** Opening Task input block **
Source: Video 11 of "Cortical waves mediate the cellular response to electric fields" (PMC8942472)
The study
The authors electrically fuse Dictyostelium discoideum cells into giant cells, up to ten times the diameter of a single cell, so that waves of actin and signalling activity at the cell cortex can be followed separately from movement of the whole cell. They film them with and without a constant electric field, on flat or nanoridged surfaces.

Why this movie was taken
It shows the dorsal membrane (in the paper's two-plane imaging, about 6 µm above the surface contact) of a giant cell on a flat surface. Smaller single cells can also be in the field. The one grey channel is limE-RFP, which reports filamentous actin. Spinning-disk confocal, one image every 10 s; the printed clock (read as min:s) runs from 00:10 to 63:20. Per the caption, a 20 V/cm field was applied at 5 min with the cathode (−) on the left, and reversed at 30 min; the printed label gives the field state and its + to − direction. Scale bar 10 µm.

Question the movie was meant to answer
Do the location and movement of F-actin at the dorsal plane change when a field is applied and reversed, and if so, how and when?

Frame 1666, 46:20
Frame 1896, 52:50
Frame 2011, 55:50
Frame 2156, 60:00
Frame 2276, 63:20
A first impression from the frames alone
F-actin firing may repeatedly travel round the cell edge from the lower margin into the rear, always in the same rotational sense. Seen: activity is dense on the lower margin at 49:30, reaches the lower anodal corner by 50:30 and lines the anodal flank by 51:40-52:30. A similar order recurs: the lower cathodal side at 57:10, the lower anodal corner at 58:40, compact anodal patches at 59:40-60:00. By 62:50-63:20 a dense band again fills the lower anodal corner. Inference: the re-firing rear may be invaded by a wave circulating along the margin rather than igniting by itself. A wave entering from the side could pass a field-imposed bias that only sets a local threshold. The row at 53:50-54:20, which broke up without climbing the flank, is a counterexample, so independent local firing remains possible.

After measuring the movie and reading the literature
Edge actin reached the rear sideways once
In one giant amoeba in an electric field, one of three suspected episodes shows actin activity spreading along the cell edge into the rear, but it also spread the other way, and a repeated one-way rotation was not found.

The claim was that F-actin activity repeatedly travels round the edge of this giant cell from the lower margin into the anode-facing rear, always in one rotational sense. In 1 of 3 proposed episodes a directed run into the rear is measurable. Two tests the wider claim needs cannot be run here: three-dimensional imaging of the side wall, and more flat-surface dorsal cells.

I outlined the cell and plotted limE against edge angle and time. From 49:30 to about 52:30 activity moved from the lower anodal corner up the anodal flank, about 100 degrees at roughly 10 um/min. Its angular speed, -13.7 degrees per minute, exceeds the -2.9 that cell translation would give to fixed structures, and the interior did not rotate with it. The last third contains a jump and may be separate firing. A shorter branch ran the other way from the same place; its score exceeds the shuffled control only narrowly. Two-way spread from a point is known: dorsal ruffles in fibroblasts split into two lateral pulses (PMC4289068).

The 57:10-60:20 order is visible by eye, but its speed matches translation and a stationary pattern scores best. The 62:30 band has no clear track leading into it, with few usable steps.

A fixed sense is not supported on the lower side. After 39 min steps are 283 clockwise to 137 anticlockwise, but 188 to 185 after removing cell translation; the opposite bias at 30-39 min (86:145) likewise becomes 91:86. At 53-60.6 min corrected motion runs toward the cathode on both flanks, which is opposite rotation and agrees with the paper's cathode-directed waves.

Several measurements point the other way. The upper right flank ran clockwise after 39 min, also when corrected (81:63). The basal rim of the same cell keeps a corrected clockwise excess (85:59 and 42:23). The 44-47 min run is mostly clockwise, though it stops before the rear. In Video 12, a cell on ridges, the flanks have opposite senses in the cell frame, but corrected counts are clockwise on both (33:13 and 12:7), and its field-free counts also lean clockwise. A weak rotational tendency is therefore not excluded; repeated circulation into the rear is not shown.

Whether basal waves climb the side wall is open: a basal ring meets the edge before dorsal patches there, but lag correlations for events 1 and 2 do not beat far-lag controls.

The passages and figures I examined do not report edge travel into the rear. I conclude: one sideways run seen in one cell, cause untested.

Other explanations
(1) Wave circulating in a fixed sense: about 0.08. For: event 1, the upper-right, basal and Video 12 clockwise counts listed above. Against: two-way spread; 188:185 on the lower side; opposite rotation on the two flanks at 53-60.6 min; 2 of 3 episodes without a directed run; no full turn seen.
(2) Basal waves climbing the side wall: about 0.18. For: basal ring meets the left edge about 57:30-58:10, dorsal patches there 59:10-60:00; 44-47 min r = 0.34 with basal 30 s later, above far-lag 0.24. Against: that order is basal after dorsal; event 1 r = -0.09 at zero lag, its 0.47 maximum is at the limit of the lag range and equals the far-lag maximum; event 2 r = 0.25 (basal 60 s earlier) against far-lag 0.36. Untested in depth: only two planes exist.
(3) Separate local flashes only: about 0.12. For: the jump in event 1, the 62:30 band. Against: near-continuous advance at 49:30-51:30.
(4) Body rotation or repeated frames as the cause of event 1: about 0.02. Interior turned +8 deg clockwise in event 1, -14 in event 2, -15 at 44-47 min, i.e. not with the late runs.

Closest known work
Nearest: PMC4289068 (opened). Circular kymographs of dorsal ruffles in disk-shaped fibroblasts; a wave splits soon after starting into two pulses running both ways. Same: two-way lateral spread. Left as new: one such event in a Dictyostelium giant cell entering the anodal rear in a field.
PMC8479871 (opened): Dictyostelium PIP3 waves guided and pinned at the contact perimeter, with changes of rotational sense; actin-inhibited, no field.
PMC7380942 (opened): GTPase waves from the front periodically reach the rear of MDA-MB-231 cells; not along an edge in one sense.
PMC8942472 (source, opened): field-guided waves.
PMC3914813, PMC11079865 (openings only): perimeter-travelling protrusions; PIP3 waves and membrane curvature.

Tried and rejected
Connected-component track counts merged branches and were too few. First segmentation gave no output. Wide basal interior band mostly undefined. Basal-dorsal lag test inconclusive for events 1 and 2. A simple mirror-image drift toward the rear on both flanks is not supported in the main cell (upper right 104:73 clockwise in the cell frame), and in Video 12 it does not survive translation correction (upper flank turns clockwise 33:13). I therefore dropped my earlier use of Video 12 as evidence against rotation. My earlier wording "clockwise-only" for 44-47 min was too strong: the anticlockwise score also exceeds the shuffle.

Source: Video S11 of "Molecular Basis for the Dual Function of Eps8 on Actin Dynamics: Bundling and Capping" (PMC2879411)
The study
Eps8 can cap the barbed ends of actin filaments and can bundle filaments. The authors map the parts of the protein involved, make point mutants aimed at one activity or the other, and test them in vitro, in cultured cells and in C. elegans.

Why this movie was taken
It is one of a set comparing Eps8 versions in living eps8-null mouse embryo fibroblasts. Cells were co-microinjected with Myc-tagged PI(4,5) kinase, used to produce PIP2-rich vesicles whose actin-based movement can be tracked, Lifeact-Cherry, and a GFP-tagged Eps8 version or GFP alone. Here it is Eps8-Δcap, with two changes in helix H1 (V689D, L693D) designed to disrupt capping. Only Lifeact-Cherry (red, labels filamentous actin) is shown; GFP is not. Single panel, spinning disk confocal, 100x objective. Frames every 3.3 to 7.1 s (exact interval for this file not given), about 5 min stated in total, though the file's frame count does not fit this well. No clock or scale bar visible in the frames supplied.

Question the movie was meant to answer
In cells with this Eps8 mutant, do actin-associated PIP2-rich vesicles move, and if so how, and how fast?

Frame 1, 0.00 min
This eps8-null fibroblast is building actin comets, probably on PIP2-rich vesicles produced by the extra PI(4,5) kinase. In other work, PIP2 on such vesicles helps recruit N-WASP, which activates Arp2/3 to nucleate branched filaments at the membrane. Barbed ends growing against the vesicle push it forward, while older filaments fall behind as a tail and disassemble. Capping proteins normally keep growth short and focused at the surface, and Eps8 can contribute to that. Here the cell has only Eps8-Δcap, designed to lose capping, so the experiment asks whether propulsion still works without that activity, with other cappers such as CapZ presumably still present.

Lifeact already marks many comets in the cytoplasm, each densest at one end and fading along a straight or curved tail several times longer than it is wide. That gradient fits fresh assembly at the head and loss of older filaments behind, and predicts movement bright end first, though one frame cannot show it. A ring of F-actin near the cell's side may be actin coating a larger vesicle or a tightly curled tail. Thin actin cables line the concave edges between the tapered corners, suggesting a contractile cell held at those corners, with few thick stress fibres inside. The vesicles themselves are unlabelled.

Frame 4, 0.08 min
** Closing Task input block **
Retype only this range exactly: the first line of the data through the line where "Frame 2276, 63:20" appears.

Response to the exercise:
Source: Video 11 of "Cortical waves mediate the cellular response to electric fields" (PMC8942472)
The study
The authors electrically fuse Dictyostelium discoideum cells into giant cells, up to ten times the diameter of a single cell, so that waves of actin and signalling activity at the cell cortex can be followed separately from movement of the whole cell. They film them with and without a constant electric field, on flat or nanoridged surfaces.

Why this movie was taken
It shows the dorsal membrane (in the paper's two-plane imaging, about 6 µm above the surface contact) of a giant cell on a flat surface. Smaller single cells can also be in the field. The one grey channel is limE-RFP, which reports filamentous actin. Spinning-disk confocal, one image every 10 s; the printed clock (read as min:s) runs from 00:10 to 63:20. Per the caption, a 20 V/cm field was applied at 5 min with the cathode (−) on the left, and reversed at 30 min; the printed label gives the field state and its + to − direction. Scale bar 10 µm.

Question the movie was meant to answer
Do the location and movement of F-actin at the dorsal plane change when a field is applied and reversed, and if so, how and when?

Frame 1666, 46:20
Frame 1896, 52:50
Frame 2011, 55:50
Frame 2156, 60:00
Frame 2276, 63:20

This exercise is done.